May I add to this? There are plenty of women in decidedly Dominant roles, like my Wife, who occasionally wants to be dominated. Taken sexually. Punished even. When we do it and she orders me into the dominant role, and although if anyone were to witness it, they’d have no doubt that she is being submissive, there is never any doubt about who remains the leader in our relationship. She can pull the plug at any moment when we switch roles for any reason that she doesn’t ever have to explain.
Switching is impressive.
Great article. I’ve been letting go trying to control aspects of my marriage and doing all I can to make sure my wife has her way. It’s been an amazing change, and I’ve seen her becoming more confident, direct, and assertive, which in turn makes me more attracted to her. Both of us struggling for control just didn’t work. I’m much happier letting her control things and serving her, and I’ve noticed her increased attraction to me as a result of giving her this.
Excited to see where all this goes in due time.

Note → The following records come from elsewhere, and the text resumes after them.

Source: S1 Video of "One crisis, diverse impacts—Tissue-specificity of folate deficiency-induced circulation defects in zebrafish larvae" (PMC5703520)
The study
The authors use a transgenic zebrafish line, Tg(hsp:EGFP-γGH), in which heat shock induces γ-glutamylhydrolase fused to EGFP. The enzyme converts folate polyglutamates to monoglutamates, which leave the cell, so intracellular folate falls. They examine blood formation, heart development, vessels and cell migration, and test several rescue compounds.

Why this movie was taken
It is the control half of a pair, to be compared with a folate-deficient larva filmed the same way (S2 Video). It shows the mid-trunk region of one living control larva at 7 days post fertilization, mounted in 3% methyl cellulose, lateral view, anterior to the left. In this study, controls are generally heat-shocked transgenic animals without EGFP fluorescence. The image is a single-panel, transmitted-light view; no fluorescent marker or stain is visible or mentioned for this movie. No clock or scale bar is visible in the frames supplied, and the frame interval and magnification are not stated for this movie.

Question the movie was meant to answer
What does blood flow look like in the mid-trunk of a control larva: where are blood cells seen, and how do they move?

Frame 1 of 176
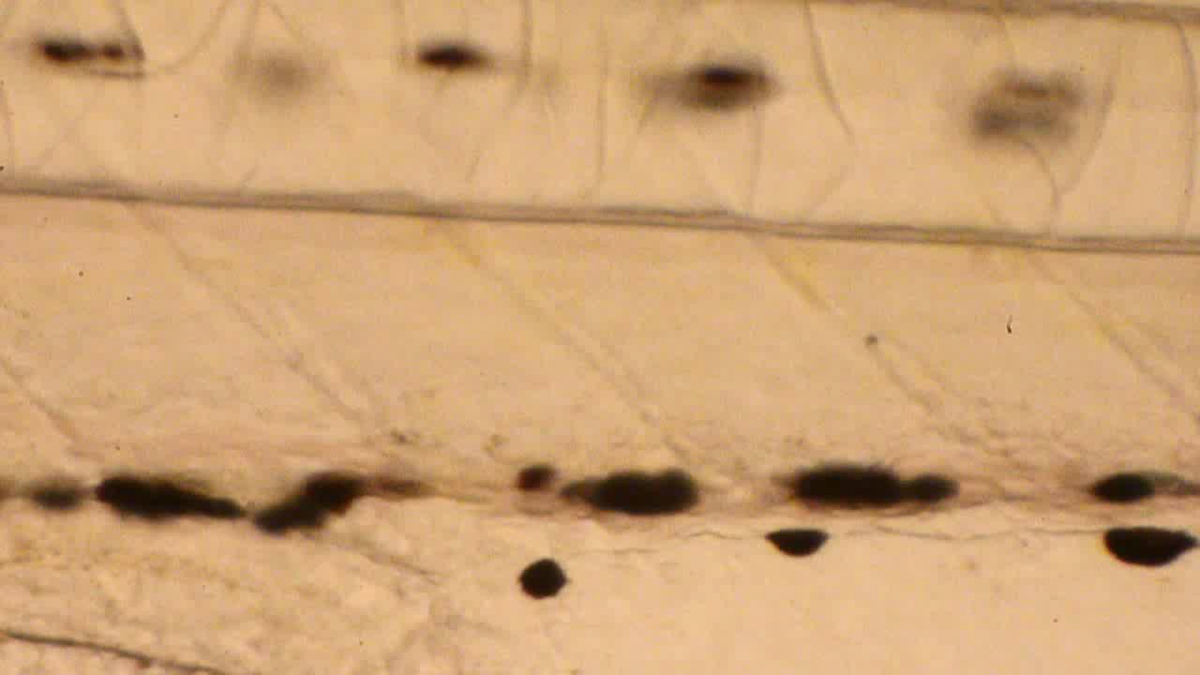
The trunk circulation of a 7-day larva is a closed loop. The heart drives blood tailward through the dorsal aorta, normally just beneath the notochord, and it returns toward the head in the posterior cardinal vein below. Intersegmental vessels connect to these trunks and run along the segment boundaries. By this age the red cells are nucleated, haemoglobin-filled erythrocytes, and in a transparent larva their absorption and movement reveal flow without a label.

The folate question bears on this because dividing blood precursors need folate for thymidylate and purine synthesis. This control, presumably without γGH induction, gives the baseline for erythrocyte supply and pumping.

The larva's trunk looks structurally intact. Large vacuolated cells fill the notochord, their curved membranes visible between its sheath boundaries, and oblique myosepta divide the ventral muscle into regular segments. Melanophores form the dark, pigment-filled patches; they are not blood clots, and they hide part of the ventral tissue. A faint pinkish, granular strip around the ventral melanophore row is probably blood in the axial vein, with gut tissue likely below it toward the head. Individual erythrocytes are not clearly resolved, and the aorta is hard to separate from overlying muscle. A single frame cannot show flow, so direction, speed and pulsatility remain open.

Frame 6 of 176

While I agree with much of this, I would point out that FLR and Femdom relationships though not exactly interchangeable, are a great deal alike. In both the Female is the dominant partner. I would also suggest, that though this does not make men weak” in the physical sense, they are weak in other ways. Few realize that 90% of these men didn’t start out life this way – – they were made this way through systematic servitude to dominant Mothers, Aunts, female counselors, teachers, and workplace supervisors (as I was) expecting these same men suddenly shift gears to being the dominant partner when married to a lady is unrealistic. As was pointed out here in the past, FLR and Femdom can have different levels, from mild to intense, but let us not deceive ourselves, FLR and Femdom are not generally going to enrich a loving relationship, they are simply going create a relationship where the woman dominates, and the male submits – regardless of whether its loving or not.
Insightful article. I’ve been in an FLR as a feminised, chaste submissive man for some years now, and agree with the distinction between FLR and Femdom.
I have rules to follow and chores and challenges to complete, and while in the “bedroom” we do have a Femdom element with impact play, bondage, pegging etc, that’s the only area where I’m utterly submissive and completely passive.
In daily life, even when I’m ironing naked with a plug buzzing inside me, my opinions are sought and considered, and I still have responsibility for aspects of our lives, for instance finance, that she doesn’t have the inclination to control. I don’t spend the evenings being a footstool or such (though I am kept naked in the house except perhaps for hosiery), and I get to watch some TV I like, especially sci-fi.